VCD: „Land soll Bahn-Infrastruktur zusichern!“

 


Pressemitteilung 17/2006 vom 25.05.2006

Geplanter Verkauf der Osthannoverschen Eisenbahn AG

Auch Sorge um Nahverkehrs-Wettbewerb in Niedersachsen

Hannover/ Celle. Der Verkehrsclub Deutschland e.V. (VCD) betrachtet den geplanten Verkauf der Landesanteile an der Osthannoverschen Eisenbahn (OHE) AG mit großer Sorge. Vor allem das derzeit nicht im Personenverkehr bediente 320 Kilometer lange Schienennetz ist bei einem Verkauf an einen privaten Anbieter in der Substanz ernsthaft gefährdet, befürchtet der VCD.
 

„Es kann nicht sein, dass das Land nach und nach öffentliches Tafelsilber in die Privatwirtschaft abgibt und keine Sorge für die Bahn-Infrastruktur in Niedersachsen trägt!“, erklärt VCD-Landesvorsitzender Michael Frömming. Private Investoren würden sich statt für die OHE-Infrastruktur sicher weitaus interessierter an den Anteilen der erfolgreichen ‚metronom’ Eisenbahn GmbH zeigen, die anteilig zur OHE gehört. „Wir fordern die Landesregierung auf, die Auswirkungen eines möglichen OHE-Verkaufs auf den Wettbewerb der Schienennahverkehrsdienstleister in Niedersachsen sorgfältig zu berücksichtigen,“ so Frömming.


Zwar hat die CDU/FDP mit ihrer Mehrheit unlängst im Wirtschaftsausschuss ein Plädoyer für den Erhalt der OHE-Infrastruktur und den Wettbewerb im Nahverkehr abgegeben.

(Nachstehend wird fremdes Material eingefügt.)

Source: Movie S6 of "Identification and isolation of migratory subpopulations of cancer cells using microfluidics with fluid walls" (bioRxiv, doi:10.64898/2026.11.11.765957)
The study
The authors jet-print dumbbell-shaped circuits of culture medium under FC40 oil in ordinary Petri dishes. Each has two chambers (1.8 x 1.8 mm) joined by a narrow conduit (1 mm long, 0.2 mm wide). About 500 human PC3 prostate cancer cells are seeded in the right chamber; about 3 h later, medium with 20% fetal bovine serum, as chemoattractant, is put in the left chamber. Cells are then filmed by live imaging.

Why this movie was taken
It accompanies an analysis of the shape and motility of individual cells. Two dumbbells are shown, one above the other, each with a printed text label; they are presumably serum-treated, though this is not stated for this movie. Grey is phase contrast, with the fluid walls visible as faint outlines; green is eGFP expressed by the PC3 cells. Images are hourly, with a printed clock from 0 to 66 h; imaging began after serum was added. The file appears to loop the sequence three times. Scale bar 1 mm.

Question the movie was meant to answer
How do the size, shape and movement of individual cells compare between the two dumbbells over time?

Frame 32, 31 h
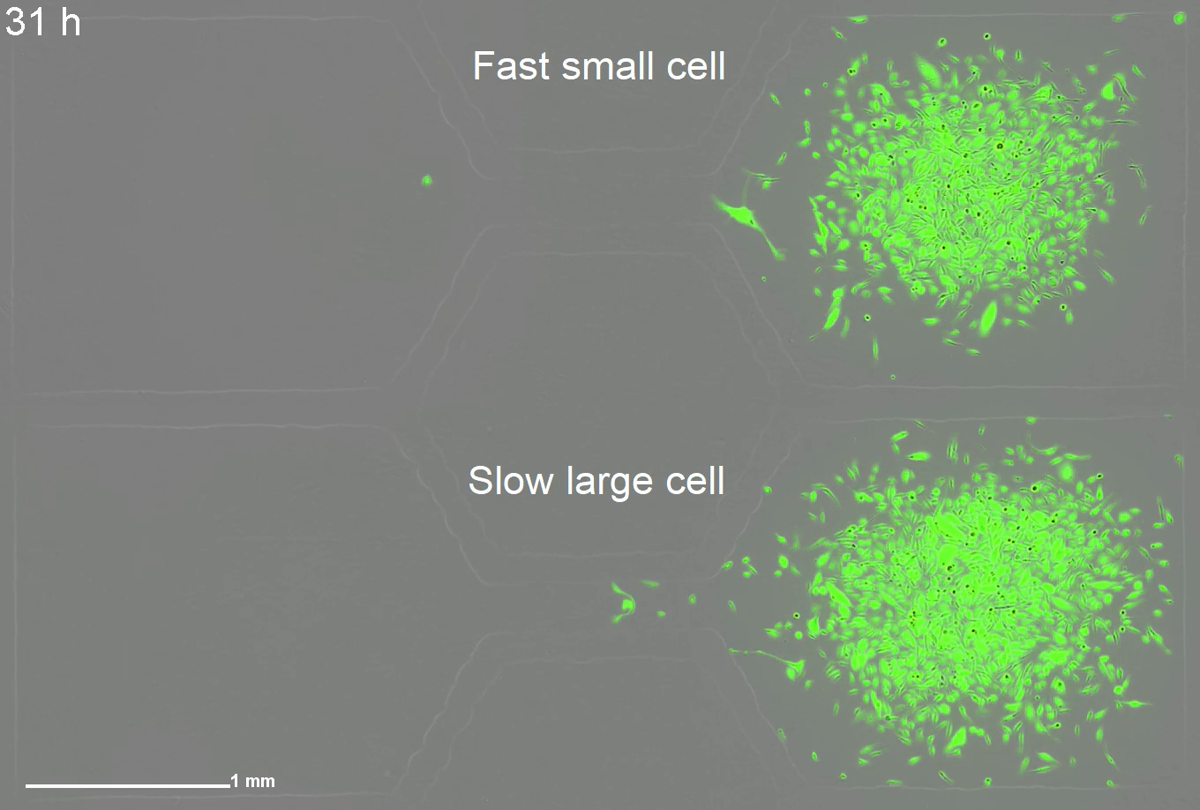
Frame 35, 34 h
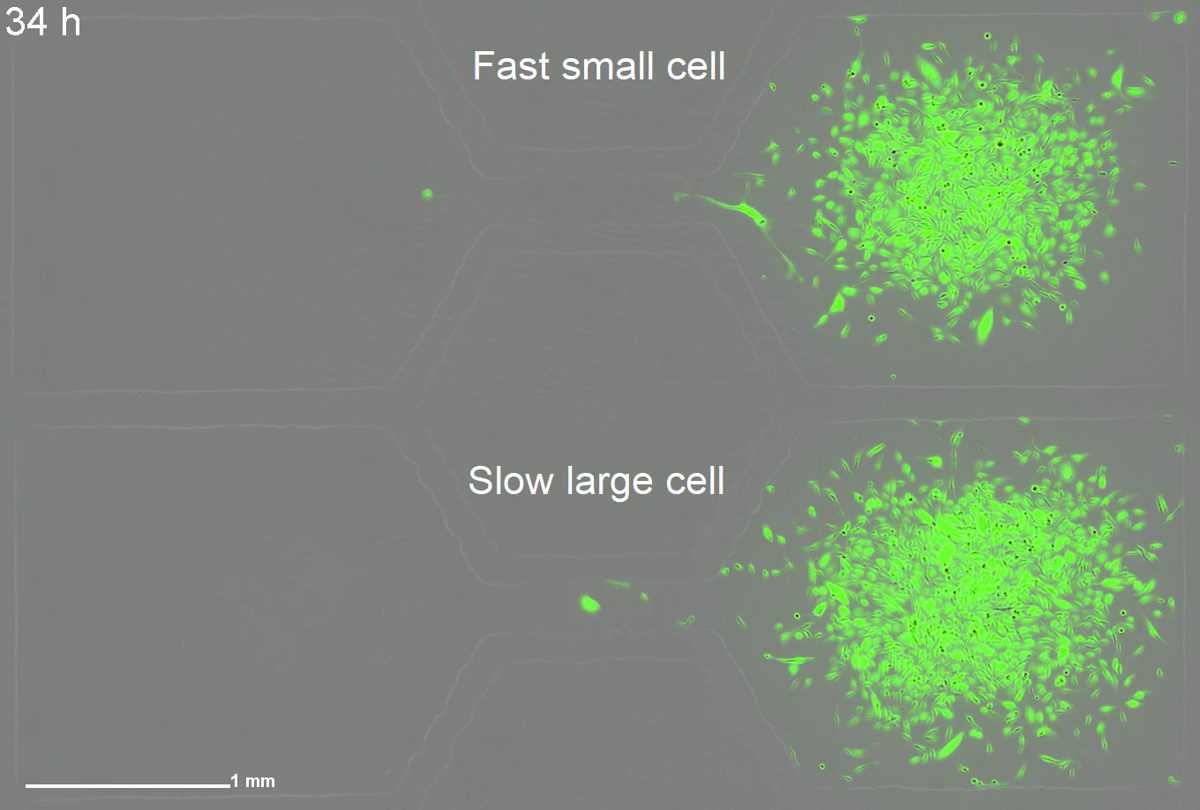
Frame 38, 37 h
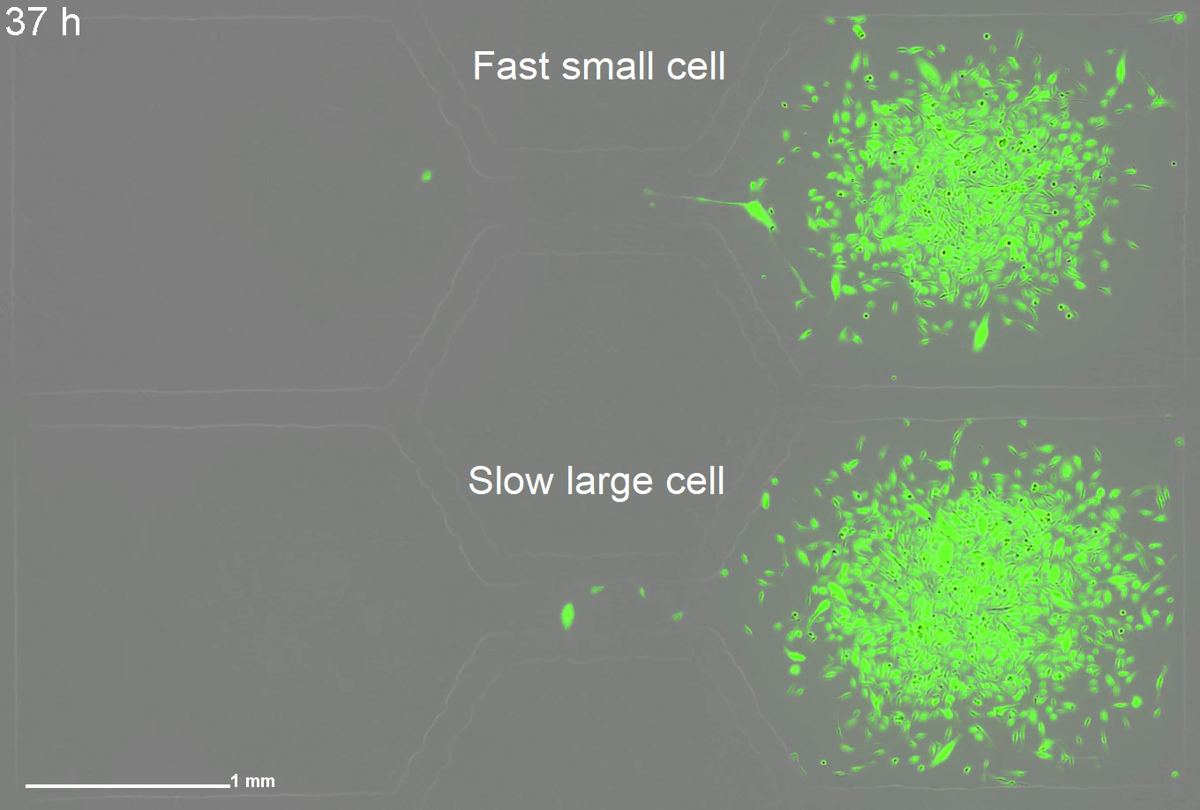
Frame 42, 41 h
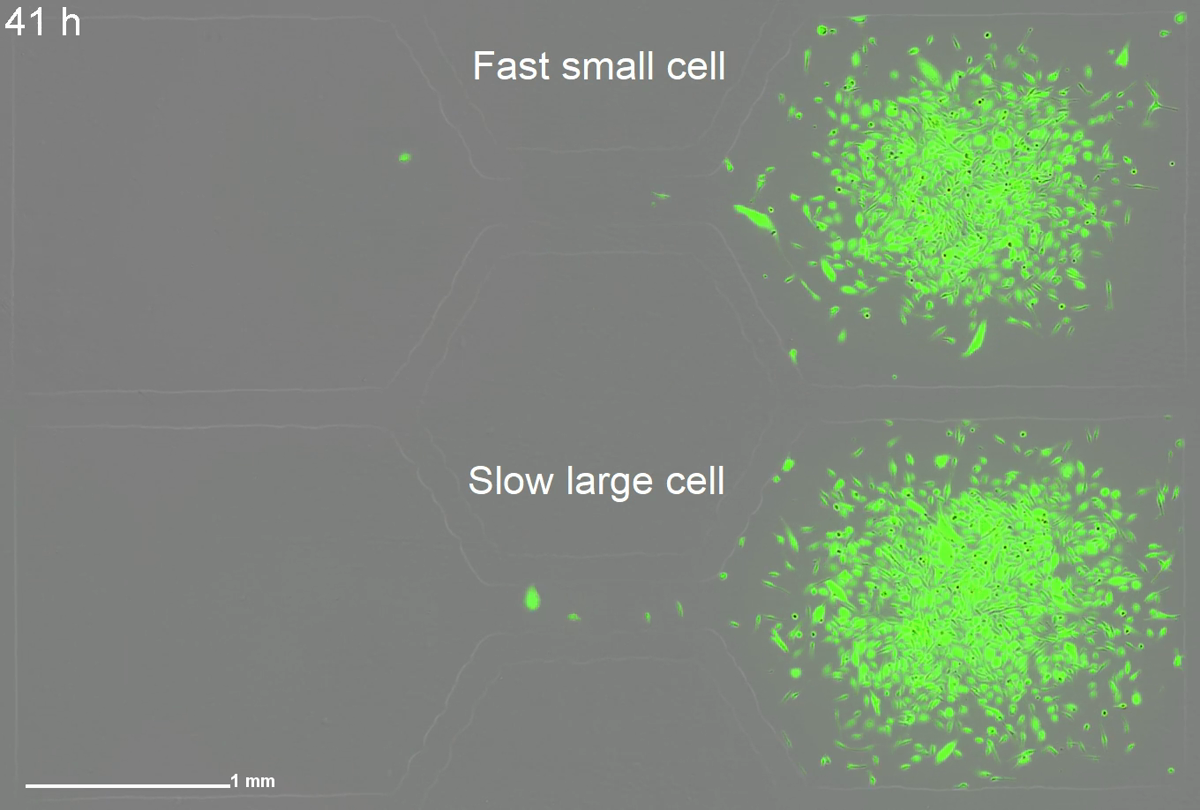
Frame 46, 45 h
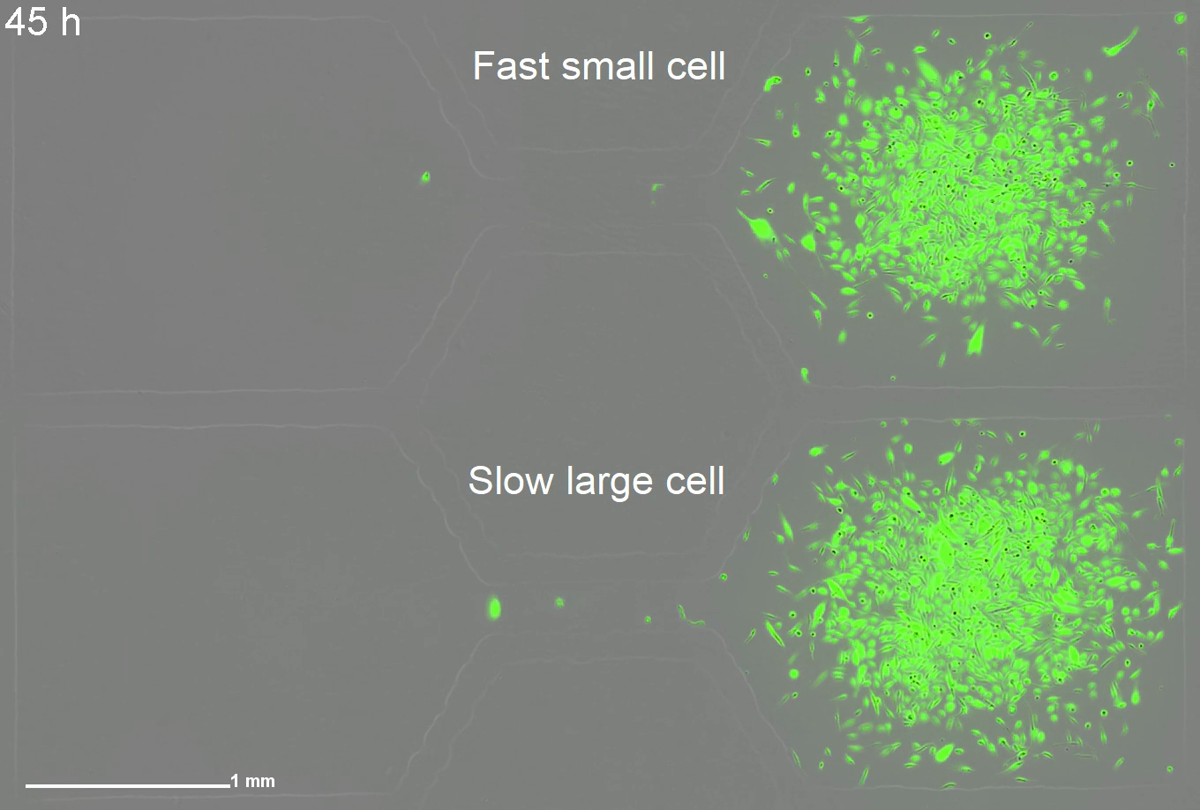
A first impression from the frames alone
Both colonies nearly stop moving, at different times, while their cells are still alive enough to keep shape. Isolated rim cells of the 'slow large' colony slow from about 17 µm per hour near 30 h to about 4 µm per hour by 43-45 h. The 'fast small' colony makes the same transition later, reaching about 2-4 µm per hour after 52 h. The two circuits sit side by side in one field, so an incubator-wide or light-dose effect should have hit both together. A circuit-specific cause is more likely, such as nutrient depletion or acidification scaling with cell number, or contact arrest. If that is right, assay readouts after about 40 h report medium exhaustion as well as chemotaxis.

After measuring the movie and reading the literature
Cells left behind nearly freeze; most migrants keep moving
After about two days in a tiny drop of medium, most prostate cancer cells in the crowded seeding chamber nearly stop moving, in all six circuits measured, while most of the few cells that have left it (16 of 19 tracked) still move; a spent or acidified drop is the likely but untested cause.

The observation is real. In the 'slow large' dumbbell the median speed of isolated rim cells falls from 12.8 um/h at 36-38 h to 3.7 at 45-47 h and about 1.5 later; in the 'fast small' one it falls from 11.6 at 45-47 h to 1.9 at 54-56 h. A measure that needs no tracking steps up at 42 h and 49 h, and does so between 42 and 50 h in six of six dumbbells.

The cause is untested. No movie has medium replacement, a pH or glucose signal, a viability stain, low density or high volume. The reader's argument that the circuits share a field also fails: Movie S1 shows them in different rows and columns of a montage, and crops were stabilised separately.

Diese Aussagen seien aber nach Auffassung des VCD derart „weich“ formuliert, dass bei einem Verkauf der OHE-Anteile eher zu befürchten steht, dass das Land kurzfristigen Gewinnerlösen den Vorrang vor langfristig wichtigen Entwicklungen im Eisenbahngeschäft einräumt.